静かに聞いていると、ふいに曲が止まった。
「リリー、いるなら声を掛けてくれよ」
「すみません。演奏を止めてしまいたくなかったものですから」
「そうか。あ、ちょっと待ってて」
「ええ」
アレフ様は部屋に戻ると、すぐに戻って来た。
「リリー。少し離れて」
「え? こう、でしょうか?」
少し後ろへ下がると、アレフ様はバルコニーを飛び越えて移って来る。
「危ないですわ。ここは5階ですのよ?」
「大袈裟だな。これくらいどうってことないよ」
アレフ様は笑うと、かわいくラッピングされた袋を私の手に乗せた。
「誕生日プレゼント。今日中に渡せて良かった」
袋の中には、テディベアが入っていた。
足の裏には、5月18日 16anosと刺繍が入っている。
沢山あったテディベアは、アレフ様からのプレゼントだったのね。
テディベアは手に小さい箱を抱えていた。
「これは?」
「開けてみて」
リボンを解き、箱を開けると宝石箱が入っている。
中には、大小2つの指輪が入っていた。
「どうかな? 俺が作ったんだけど」
小さい指輪を私の薬指にはめると、大きい指輪をアレフ様は自分の薬指にはめた。
「とても綺麗」
シンプルに細いシルバーの環にダイヤが填められている。
翳すと月の光にダイヤが煌めくように輝いた。
「ありがとうございます。大事に致しますわ」
「俺たちの婚約指輪は儀式用で、宝物殿に保管されているだろ? それで、ギルドで作ってみたんだ。『プラゼール』と唱えたら、どんなに離れていてもパートナーを呼ぶことができるんだ」
「呼ぶことが? 一瞬でと言うことでしょうか?」
「ああ。冒険者に伝わるマジックアイテムなんだ。どちらかが寝ていたり、指輪を外していたら呼べないから、外さないようにな。

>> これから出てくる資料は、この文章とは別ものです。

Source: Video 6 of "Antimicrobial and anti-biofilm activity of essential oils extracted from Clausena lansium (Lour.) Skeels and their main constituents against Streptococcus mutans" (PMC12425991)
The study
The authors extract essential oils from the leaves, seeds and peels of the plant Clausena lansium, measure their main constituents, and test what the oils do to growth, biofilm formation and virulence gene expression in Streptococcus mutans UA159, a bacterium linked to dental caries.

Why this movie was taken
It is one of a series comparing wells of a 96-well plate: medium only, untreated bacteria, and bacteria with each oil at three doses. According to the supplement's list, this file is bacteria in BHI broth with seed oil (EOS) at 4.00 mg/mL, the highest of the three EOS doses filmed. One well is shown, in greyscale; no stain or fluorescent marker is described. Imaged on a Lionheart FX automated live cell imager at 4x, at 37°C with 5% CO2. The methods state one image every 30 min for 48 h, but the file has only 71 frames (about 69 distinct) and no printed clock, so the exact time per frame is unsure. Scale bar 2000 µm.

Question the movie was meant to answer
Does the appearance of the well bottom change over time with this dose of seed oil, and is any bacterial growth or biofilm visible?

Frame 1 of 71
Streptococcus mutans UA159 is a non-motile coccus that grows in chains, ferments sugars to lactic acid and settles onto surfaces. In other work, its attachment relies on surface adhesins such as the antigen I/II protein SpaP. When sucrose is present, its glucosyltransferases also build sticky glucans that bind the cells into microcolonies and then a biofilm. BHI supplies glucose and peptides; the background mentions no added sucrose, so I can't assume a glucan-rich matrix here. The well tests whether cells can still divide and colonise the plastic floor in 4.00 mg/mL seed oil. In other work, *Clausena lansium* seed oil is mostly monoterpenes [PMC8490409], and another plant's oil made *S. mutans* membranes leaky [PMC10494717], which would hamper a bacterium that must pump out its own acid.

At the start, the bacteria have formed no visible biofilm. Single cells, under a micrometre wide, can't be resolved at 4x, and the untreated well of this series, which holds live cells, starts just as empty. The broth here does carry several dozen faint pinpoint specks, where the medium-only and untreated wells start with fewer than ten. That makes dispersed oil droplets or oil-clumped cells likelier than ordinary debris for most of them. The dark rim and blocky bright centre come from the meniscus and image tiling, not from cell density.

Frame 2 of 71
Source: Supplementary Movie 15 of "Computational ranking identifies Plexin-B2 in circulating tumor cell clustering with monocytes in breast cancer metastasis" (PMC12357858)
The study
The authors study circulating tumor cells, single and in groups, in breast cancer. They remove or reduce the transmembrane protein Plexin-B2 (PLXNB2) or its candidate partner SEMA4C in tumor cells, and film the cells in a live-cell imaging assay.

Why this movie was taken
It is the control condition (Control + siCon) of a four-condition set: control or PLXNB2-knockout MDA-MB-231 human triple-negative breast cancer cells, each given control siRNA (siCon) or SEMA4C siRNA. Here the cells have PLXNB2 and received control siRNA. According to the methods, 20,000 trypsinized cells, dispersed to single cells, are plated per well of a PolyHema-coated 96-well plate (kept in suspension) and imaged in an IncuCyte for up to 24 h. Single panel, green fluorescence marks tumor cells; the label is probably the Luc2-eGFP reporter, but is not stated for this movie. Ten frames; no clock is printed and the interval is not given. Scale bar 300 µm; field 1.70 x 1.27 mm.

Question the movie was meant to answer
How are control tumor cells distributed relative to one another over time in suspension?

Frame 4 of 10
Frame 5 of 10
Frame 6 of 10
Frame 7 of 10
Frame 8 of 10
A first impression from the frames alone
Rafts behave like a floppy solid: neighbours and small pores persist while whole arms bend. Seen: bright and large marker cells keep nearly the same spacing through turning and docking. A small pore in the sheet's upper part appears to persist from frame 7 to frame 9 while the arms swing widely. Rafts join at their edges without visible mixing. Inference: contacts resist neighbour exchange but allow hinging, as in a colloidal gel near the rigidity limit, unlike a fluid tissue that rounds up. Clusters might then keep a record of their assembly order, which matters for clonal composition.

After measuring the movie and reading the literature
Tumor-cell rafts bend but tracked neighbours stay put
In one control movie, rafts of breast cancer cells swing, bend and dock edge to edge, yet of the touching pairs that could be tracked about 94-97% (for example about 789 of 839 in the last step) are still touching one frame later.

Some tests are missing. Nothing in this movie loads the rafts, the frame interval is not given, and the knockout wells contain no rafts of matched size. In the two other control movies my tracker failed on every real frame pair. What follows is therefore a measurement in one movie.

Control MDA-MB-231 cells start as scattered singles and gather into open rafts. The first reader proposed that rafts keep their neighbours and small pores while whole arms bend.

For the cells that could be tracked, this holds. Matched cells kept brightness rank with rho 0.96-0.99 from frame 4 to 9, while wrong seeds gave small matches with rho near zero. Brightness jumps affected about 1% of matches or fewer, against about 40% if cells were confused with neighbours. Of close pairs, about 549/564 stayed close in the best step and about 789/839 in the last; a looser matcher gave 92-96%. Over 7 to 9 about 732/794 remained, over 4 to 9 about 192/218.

」
「わかりました」
「何かあったら、すぐに呼べよ」
「ええ」
「何もなくても呼んでいいから」
「はい」
「……本当にできるか試してみよう」
ふふ。
早く試してみたかったのね。
アレフ様は隣のバルコニーに飛び移る。
ココ、5階なんですけれど……。
隣のバルコニーの中央まで行くと、アレフ様は私を見る。
「リリー、『プラゼール』って唱えてみて」
私は頷くと、次の瞬間には隣のバルコニーにいたアレフ様の隣にいた。
「え? どうして?」
「悪い。今、俺が言ったので発動したみたいだ」
「ふふ。予想していなかったので驚きましたわ」
「悪いな。ワープして大丈夫?」
「ええ。私が移動したのではなく、私の周りが移動したように感じましたわ。オーブでのワープとは違うようですね」
「そうか。発動するのはわかったけど、間違って言わないようにしないとな」
そう言って私を抱きかかえると、隣のバルコニーへ飛び移る。
だから、ココ、5階なんですってば!
1話の文字数や、文体の書き方を考え直していると、段々執筆スピードが遅くなってしまいました。
最初から書き直そうか、悩んでいます。
そうすると、サブタイトルを沢山考えないといけなくなるから大変かも。
と、思ったり。
100話を目処に、途中で書き直すか、このまま続けるか決めようと思っています。
気付けば90話になりました。
お読みくださる皆様、いつもありがとうございます。